Participants' use of enacted scenes in research interviews: a method for reflexive analysis in health and social care
James, Deborah M. and Pilnick, Alison and Hall, Alex and Collins, Luke C. (2016) Participants' use of enacted scenes in research interviews: a method for reflexive analysis in health and social care. Social Science & Medicine, 151 . pp. 38-45. ISSN 0277-9536
Official URL: http://dx.doi.org/10.1016/j.socscimed.2015.12.040
In our study of a workforce intervention within a health and social care context we found that participants who took part in longitudinal research interviews were commonly enacting scenes from their work during one-to-one interviews. Scenes were defined as portions of the interviews in which participants directly quoted the speech of at least two actors.

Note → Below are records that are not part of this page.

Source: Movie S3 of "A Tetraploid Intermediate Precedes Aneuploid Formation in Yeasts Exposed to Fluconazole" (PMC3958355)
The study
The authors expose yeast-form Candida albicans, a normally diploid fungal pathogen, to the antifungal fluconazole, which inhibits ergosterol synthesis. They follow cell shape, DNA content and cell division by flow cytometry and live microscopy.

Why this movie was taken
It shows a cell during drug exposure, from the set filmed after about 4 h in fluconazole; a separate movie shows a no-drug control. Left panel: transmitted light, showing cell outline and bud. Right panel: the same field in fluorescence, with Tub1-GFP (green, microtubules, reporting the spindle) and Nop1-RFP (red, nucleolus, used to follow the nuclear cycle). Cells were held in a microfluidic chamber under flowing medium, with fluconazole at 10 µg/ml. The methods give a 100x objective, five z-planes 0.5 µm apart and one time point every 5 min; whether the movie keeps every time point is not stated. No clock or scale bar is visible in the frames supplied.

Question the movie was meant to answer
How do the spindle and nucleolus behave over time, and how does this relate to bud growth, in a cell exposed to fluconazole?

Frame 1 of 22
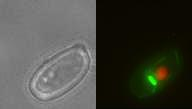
This yeast-form Candida albicans cell already carries a short, bipolar-looking spindle but has little or no bud. Tub1-GFP is concentrated in a compact bar beside a single, round Nop1-RFP nucleolus, so the nucleus appears undivided and not yet in anaphase. The bar lies roughly across the cell's long axis. Dimmer Tub1-GFP strands, probably cytoplasmic microtubules, run along the cell toward the end nearer the nucleolus, where the outline shows a small, dark-edged corner that could be a bud just emerging or an old division scar.

In budding yeasts, mitosis is closed: the spindle forms inside an intact nuclear envelope between duplicated spindle pole bodies. Cytoplasmic microtubules orient it toward the bud neck, and anaphase elongation then sends one chromosome set, with its share of nucleolus, into the bud. Bud growth and the nuclear cycle are normally coordinated, and a short spindle usually accompanies a clearly visible bud.

Fluconazole blocks Erg11, depleting ergosterol and allowing abnormal sterols to accumulate in membranes, which could slow bud growth. The experiment asks whether the nuclear cycle waits. A spindle with almost no bud hints that the two may already be out of step after about 4 h of drug, but one frame cannot establish this, and a bud hidden above or below the cell remains possible.

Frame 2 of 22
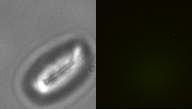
The cell's spindle and nucleolus cannot be followed across this interval, and nothing here shows that either has disassembled. The whole cell has gone out of focus: its wall has become a broad dark halo around a bright core just as Tub1-GFP fades to a faint haze over the cell body and Nop1-RFP drops out. Real spindle breakdown would release tubulin into the cytoplasm, leaving a diffusely labelled cell with a sharp outline, and would not be expected to remove Nop1 at the same moment.

The cell keeps its place and orientation, with no large bud projecting from its side. The end nearer the nucleolus still looks angular, so the corner seen earlier is probably a real feature, but the blur cannot separate a small bud from an old scar. Whether the spindle has run ahead of bud growth therefore remains open until focus returns.

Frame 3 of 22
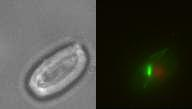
The cell still holds a short, preanaphase-like spindle beside one undivided nucleolus, so the loss of signal in the previous frame was defocus rather than spindle breakdown. Tub1-GFP again forms a compact bar, with the round Nop1-RFP mass next to it.

Thin microtubules now extend from near both ends of the bar. The longer one reaches toward the angular corner of the cell and the shorter one toward the opposite end, which fits cytoplasmic microtubules growing from two separated spindle pole bodies and supports a bipolar spindle. In budding yeasts, such microtubules explore the cortex and are captured at the bud site or neck, pulling the spindle into line. Here the bar remains oblique to the cell's long axis, so alignment is probably incomplete.

At that corner the dark wall outline is interrupted by a small bright bump. It could be an emerging bud, but no clear bud has formed, so the spindle still appears to be ahead of budding.

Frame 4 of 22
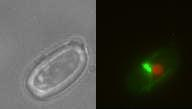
The spindle has swung within the cell rather than lengthened. The Tub1-GFP bar stays short but has turned to lie almost straight across the cell's long axis, one end now pointing at the nucleolus, so it is further from alignment with the angular end than before. Nop1-RFP remains one round mass, its sharper edge probably due to better focus, and anaphase has not begun.

Such swinging is expected when cytoplasmic microtubules push and pull on the spindle poles without a lasting capture at the cortex. The long strand toward the corner is now only a faint trace, which fits a lost or shortened contact, though it may simply lie outside the focal planes.

At the corner, dark marks now cross the outline beneath a faint, rounded rim, making a tiny bud more plausible, but the changed focus could also produce this at an old scar. Any bud is still very small beside an already assembled spindle.

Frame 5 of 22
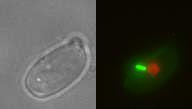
The spindle has swung partway back toward the cell's long axis but has not elongated, so the nucleus is still in a preanaphase state. The Tub1-GFP bar keeps about the same length, and one end still points at the single Nop1-RFP mass. Spindle and nucleolus have also shifted together, slightly away from the angular end, as expected if the whole nucleus is being moved and turned inside its intact envelope. A faint strand still runs along the cell's flank toward the corner, so some microtubule contact there may persist, but it is not drawing the nucleus toward the bud site.

At the corner, the outline now rises into a small rounded tip with dark marks at its base. This strengthens the case for an emerging bud, although focus has changed again. If it is a bud, it remains tiny beside a well-formed spindle. The bar's more solid, brighter look is probably better focus rather than added tubulin.

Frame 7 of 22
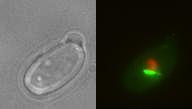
The corner of the cell is now clearly a bud, so the old-scar alternative raised earlier can be dropped. A small rounded dome sits beyond a dark boundary at the end of the mother. Its outer edge has advanced only slightly, so sharper focus reveals it more than rapid growth does. A bud this small beside a well-formed spindle supports delayed budding relative to the nuclear cycle.

The nucleus has probably rolled within the mother. The spindle first dropped out of focus while the nucleolus stayed sharp, as expected if it swung to another depth. The Tub1-GFP bar, which had pointed end-on at the nucleolus, now lies along the nucleolus's side facing away from the bud. It remains oblique to the cell axis and looks only slightly longer, which reduced tilt could explain. The single Nop1-RFP mass argues against nucleolar division.

During this roll a thin Tub1-GFP strand, probably a cytoplasmic microtubule, ran from beside the nucleolus to the base of the bud; only a faint trace remains there now. The bud site is therefore being reached, but the contact has not drawn the spindle toward the neck.

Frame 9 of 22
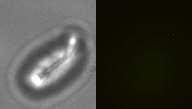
Before focus was lost again, a cytoplasmic microtubule had reached into the small bud. A thin Tub1-GFP strand ran from beside the nucleolus along the mother and ended within the bud outline, further than the strand seen earlier at the bud's base. The bud cortex is now within reach, though one brief sighting cannot show stable attachment.

The spindle also swung at the nucleolus's flank and appeared as a shorter bar, about two-thirds of its length just before and close to the short bars seen earlier. A tilt toward the viewing axis would foreshorten it this way and fits the earlier rolling, although true shortening cannot be excluded. Nop1-RFP remained one mass, so there was still no sign of anaphase, while the bud's dome stood only slightly further out.

By the current frame both markers have vanished while the cell shows the broad dark halo of defocus, so their loss is not evidence of spindle or nucleolar disassembly.

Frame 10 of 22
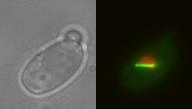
The spindle came through the defocused interval intact and has begun to lengthen. Tub1-GFP forms one thin, straight bar nearly a third of the mother's length, about one and a half to two times as long as at any earlier sharp view. Earlier bars stayed short at several different angles, so tilt alone is unlikely to explain the change. The nucleus may be entering anaphase, or the preanaphase spindle may simply have grown; Nop1-RFP is still a single, somewhat flattened mass on the bud-facing side of the bar, so the nucleolus has not been divided.

The bud is now a distinct, small round knob with a narrowed base, and it has grown since it first became unmistakable, although it is still less than half the mother's width. The whole spindle remains in the mother, oblique to the bud axis and well short of the neck. No distinct microtubule now reaches the bud, which suggests that the earlier contact was transient, although a thin strand could be too dim to see. A spindle lengthening beside such a small bud is consistent with bud growth lagging the nuclear cycle. These markers cannot show whether a checkpoint had been holding the spindle short.

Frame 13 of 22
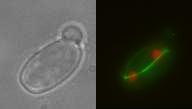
The nucleus has entered anaphase and is dividing entirely inside the mother. Its spindle first lengthened abruptly, to nearly twice its last length and about three times its early length, while the nucleolus stretched alongside it. The nucleolus then split into two Nop1-RFP masses, which moved toward opposite ends as elongation slowed, the spindle now spanning about three-quarters of the mother. This order suggests chromosome segregation within a closed nucleus, with the nucleolus resolving late, although chromosomes are not labelled.

The spindle now follows the mother's long axis. Its thin, bowed form with a brighter middle stretch fits overlapping midzone microtubules pushing the poles apart against resistance. The bud-side pole lies near the neck but has not crossed it, and both nucleoli remain in the mother. The bud has enlarged modestly, to about half the mother's width, but still lags behind nuclear division, so the mother may become binucleate unless one nucleus moves into the bud.

In the study's no-drug control cell, by contrast, the bud was nearly as large as the mother at anaphase and the nucleolus stretched through the neck as it divided. Division inside the mother is not abnormal in itself: it is the rule in C. albicans hyphae (PMC4767323).

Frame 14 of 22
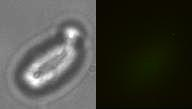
The cell's anaphase cannot be followed across this interval, and nothing here shows that the spindle has broken down or that either nucleolus has moved. Tub1-GFP falls to a faint central haze and Nop1-RFP disappears just as the mother and bud take on the broad dark halo of defocus, the same combination from which an intact spindle re-emerged earlier.

The bud remains a single small knob attached to the mother, with no clear growth, though blur hides its true edge and the neck.

The loss of view comes at an informative stage. With both nucleoli last seen in the mother, the bud-side pole could still pass through the neck, or the cell could leave mitosis with two nuclei in the mother. In budding yeast, a position checkpoint tends to keep the long spindle intact until a pole enters the bud; whether this cell waits remains unknown until focus returns.

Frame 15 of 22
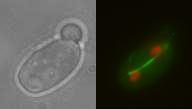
The cell has held its late-anaphase spindle through the defocused interval, so the spindle did not break down, and both daughter nuclei apparently remain in the mother. Tub1-GFP again traces a thin, bowed spindle, brightest in the middle, as expected where antiparallel microtubules overlap. Two compact, well-separated Nop1-RFP masses lie toward opposite ends of the mother, so nucleolar division has not reversed.

A small Tub1-GFP patch lies beyond the bud-side nucleolus, just inside the mother near the neck. It could be the spindle pole or cytoplasmic microtubules reaching from that pole, but neither nucleolus nor a clear spindle segment has entered the bud.

The bud is now sharply rounded and about half the mother's width. It has room to grow further, and nuclear division is clearly ahead of it. The persistent spindle fits a delay in mitotic exit until a pole enters the bud, though slow late anaphase would look similar.

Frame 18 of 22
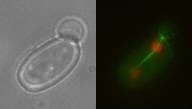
The cell is now bringing its late-anaphase spindle to the bud neck, so one daughter nucleus may still be delivered into the bud. The patch seen earlier beside the bud-side nucleolus proves to be at the spindle's end, most likely marking its pole: the Tub1-GFP line first ran unbroken into it, with no clear elongation beyond its earlier late-anaphase length. A faint microtubule then reached from this pole into the base of the bud, and the pole moved from just inside the mother to the neck.

This order fits a cytoplasmic microtubule drawing the pole budward, probably through cortical dynein, as in other budding yeasts, although spindle elongation hidden by tilt could also push it.

The bud-side Nop1-RFP mass has shifted slightly toward the neck, but both nucleoli remain in the mother. The bud has continued to enlarge slowly over the same interval. Segregation therefore still precedes nuclear entry. The spindle's far end has faded along with its neighbouring nucleolus, which suggests tilt or defocus more than disassembly, so mitotic exit is not yet evident.

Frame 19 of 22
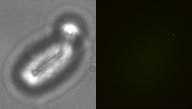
The cell's late mitosis is hidden over this interval, so neither spindle breakdown nor entry of a nucleus into the bud can be inferred. Tub1-GFP drops to a barely detectable haze and both Nop1-RFP masses disappear as mother and bud take on the broad dark halo of defocus. The spindle came back intact after earlier lapses like this, although this late in anaphase true disassembly during the gap is also possible.

The bud stays attached and no other bud is visible. Its blurred outline is broader than in the previous, equally defocused view, so it has grown while the nuclei waited in the mother, but blur hides whether a septum has formed at the neck.

The bud-side pole was last seen at the neck with its nucleolus still in the mother. When focus returns, a nucleolus inside the bud would show late delivery of one nucleus, whereas two in the mother with no spindle would suggest mitotic exit as a binucleate cell.

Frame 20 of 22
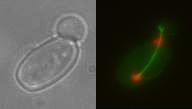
The bud-side spindle pole has now apparently passed through the neck, so the cell is belatedly delivering one daughter nucleus toward the bud. With focus restored, Tub1-GFP forms one thin, continuous bowed line from the far nucleolus, past the bud-side nucleolus, to a small forked tip inside the bud. The fork is probably the pole with short cytoplasmic microtubules, as expected if cortical dynein is drawing it in, although the segment beyond the nucleolus could itself be cytoplasmic microtubules with the pole still at the neck.

The bud-side Nop1-RFP mass lies at the mother side of the neck and has not clearly entered, while its sister remains deep in the mother. The two are about a quarter further apart than through the preceding late-anaphase frames, so some renewed spindle elongation, or lost tilt, accompanied this step. The far end's return confirms that it had not disassembled. The intact spindle argues against completed mitotic exit, making a binucleate mother less likely but still possible.

The bud is round and measurably larger than before the focus gap, so it is still growing; nuclear division clearly preceded delivery to it.

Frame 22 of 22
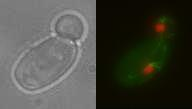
The cell has delivered one daughter nucleus into the bud and then dismantled its spindle, so it seems to be leaving mitosis with one nucleus on each side of the neck, and the binucleate mother considered earlier did not form. The bud-side nucleolus first lay elongated along the neck as it passed, with the spindle bent behind it and its pole deeper in the bud, then rounded up inside the bud.

The mother's nucleolus moved budward too and the spindle did not lengthen. In this last step, that favours pulling of the whole spindle from the bud, probably by cortical dynein, over pushing by elongation.

The continuous Tub1-GFP line then vanished while both Nop1-RFP masses stayed compact and bright, so this is true disassembly rather than defocus. Short microtubules remain beside each nucleolus, probably cytoplasmic arrays at the poles; a faint thread from the neck into the mother could be a spindle remnant or a cytoplasmic microtubule.

Spindle breakdown only after delivery fits a position checkpoint delaying exit, though slow late anaphase would look the same. The bud, now about two-thirds to three-quarters of the mother's width, received its nucleus well after the nucleus had divided in the mother. Cytokinesis is not shown.

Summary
In budding yeasts, the spindle elongates inside an intact nucleus while cytoplasmic microtubules steer one pole into the bud. This fluconazole-exposed mother already has a short spindle and one Nop1-RFP nucleolus in frame 1, when budding is only suspected. The bud is unmistakable by frame 7. The spindle swings repeatedly through frames 3–8; microtubules touch the bud's base or interior (frames 6 and 8) without drawing it in. By frame 10 it is one and a half to two times longer, with the nucleolus undivided. It then elongates along the mother and the nucleolus splits by frame 12, leaving both masses in the mother. The bud grows throughout, from under half the mother's width at frame 10 to about two-thirds to three-quarters by frame 22. The bud-side pole reaches the neck by frame 18 and apparently passes it by frame 20. By frame 22, one nucleolus is in the bud, the other in the mother, and the spindle has disassembled. If every 5-min time point was kept, frames 1, 7, 10–12, 18, 20 and 22 fall at about 0, 30, 45–55, 85, 95 and 105 min, but no clock confirms this. Cytokinesis is not shown.

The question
This movie answers the first half fairly clearly: a short spindle persists, nucleolar division occurs within the mother (by frame 12), and one nucleolus enters the bud only by frames 21–22, followed by spindle breakdown. It answers the link to bud growth partly. In the no-drug control cell, Tub1-GFP stays compact while the bud grows nearly as large as the mother; only then does the spindle elongate, and the nucleolus divides through the neck. Here the nucleolus divides when the bud is about half the mother's width, and delivery lags by about nine frames. This supports anaphase running ahead of bud growth, which is slow or late rather than stopped. Fluconazole similarly inhibits budding and brings premature mitosis in Cryptococcus (PMC5471349). One cell per condition, with gaps in focus, cannot show that the drug caused this. Division within the mother alone is not abnormal, since C. albicans hyphae do it (PMC4767323). Failed segregation is not seen.

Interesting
First, the spindle stays short through frames 1–8. A spindle-assembly checkpoint delay is possible, but the control's Tub1-GFP signal stays compact for over twenty frames, so nothing here shows an unusual delay (low confidence). Timing many Mad2-deleted and normal cells, drugged and undrugged, with labelled kinetochores, would test it.

Second, the long spindle disappears only after a nucleolus enters the bud. A position checkpoint, known to delay mitotic exit in S. cerevisiae (PMC4450052), may be acting (moderate confidence); slow late anaphase is the alternative. Deleting BUB2 or BFA1 in drug should cause earlier spindle breakdown and more binucleate mothers if the checkpoint acts.

Third, delivery seems to have two steps. As the pole enters the bud (frames 18–20) the nucleoli move about a quarter further apart, so elongation may help; then, in frames 20–22, both nucleoli move budward while the spindle does not lengthen, which suggests pulling from the bud (moderate confidence; low for dynein). Dynein deletion, or laser cutting of the bud-directed microtubules, should stop or reverse the second step. Faster three-dimensional imaging would exclude tilt.

Our analysis in this paper focuses on these enacted scenes, and compares the content of them before and after the intervention. We found that, whilst the tensions between consistency and change, and change management, were common topics for scene enactment in both pre and post-intervention data, following the intervention participants were much more likely to present themselves as active agents in that change. Post-intervention enacted scenes also showed participants' reports of taking a service user perspective, and a focus on their interactions with service users that had been absent from pre-intervention data. In addition, descriptions of positive feeling and emotions were present in the post-intervention enacted scenes. We suggest that this analysis confirms the importance of enacted scenes as an analytic resource, and that this importance goes beyond their utility in identifying the impact of this specific intervention. Given the congruence between the themes prominent in enacted scenes, and those which emerged from a more extensive qualitative analysis of these data, we argue that enacted scenes may also be of wider methodological importance. The possibility of using scene enactment as an approach to the validation of inductive analysis in health and social care settings could provide a useful methodological resource in settings where longitudinal ethnographic observation of frontline care staff is impossible or impractical.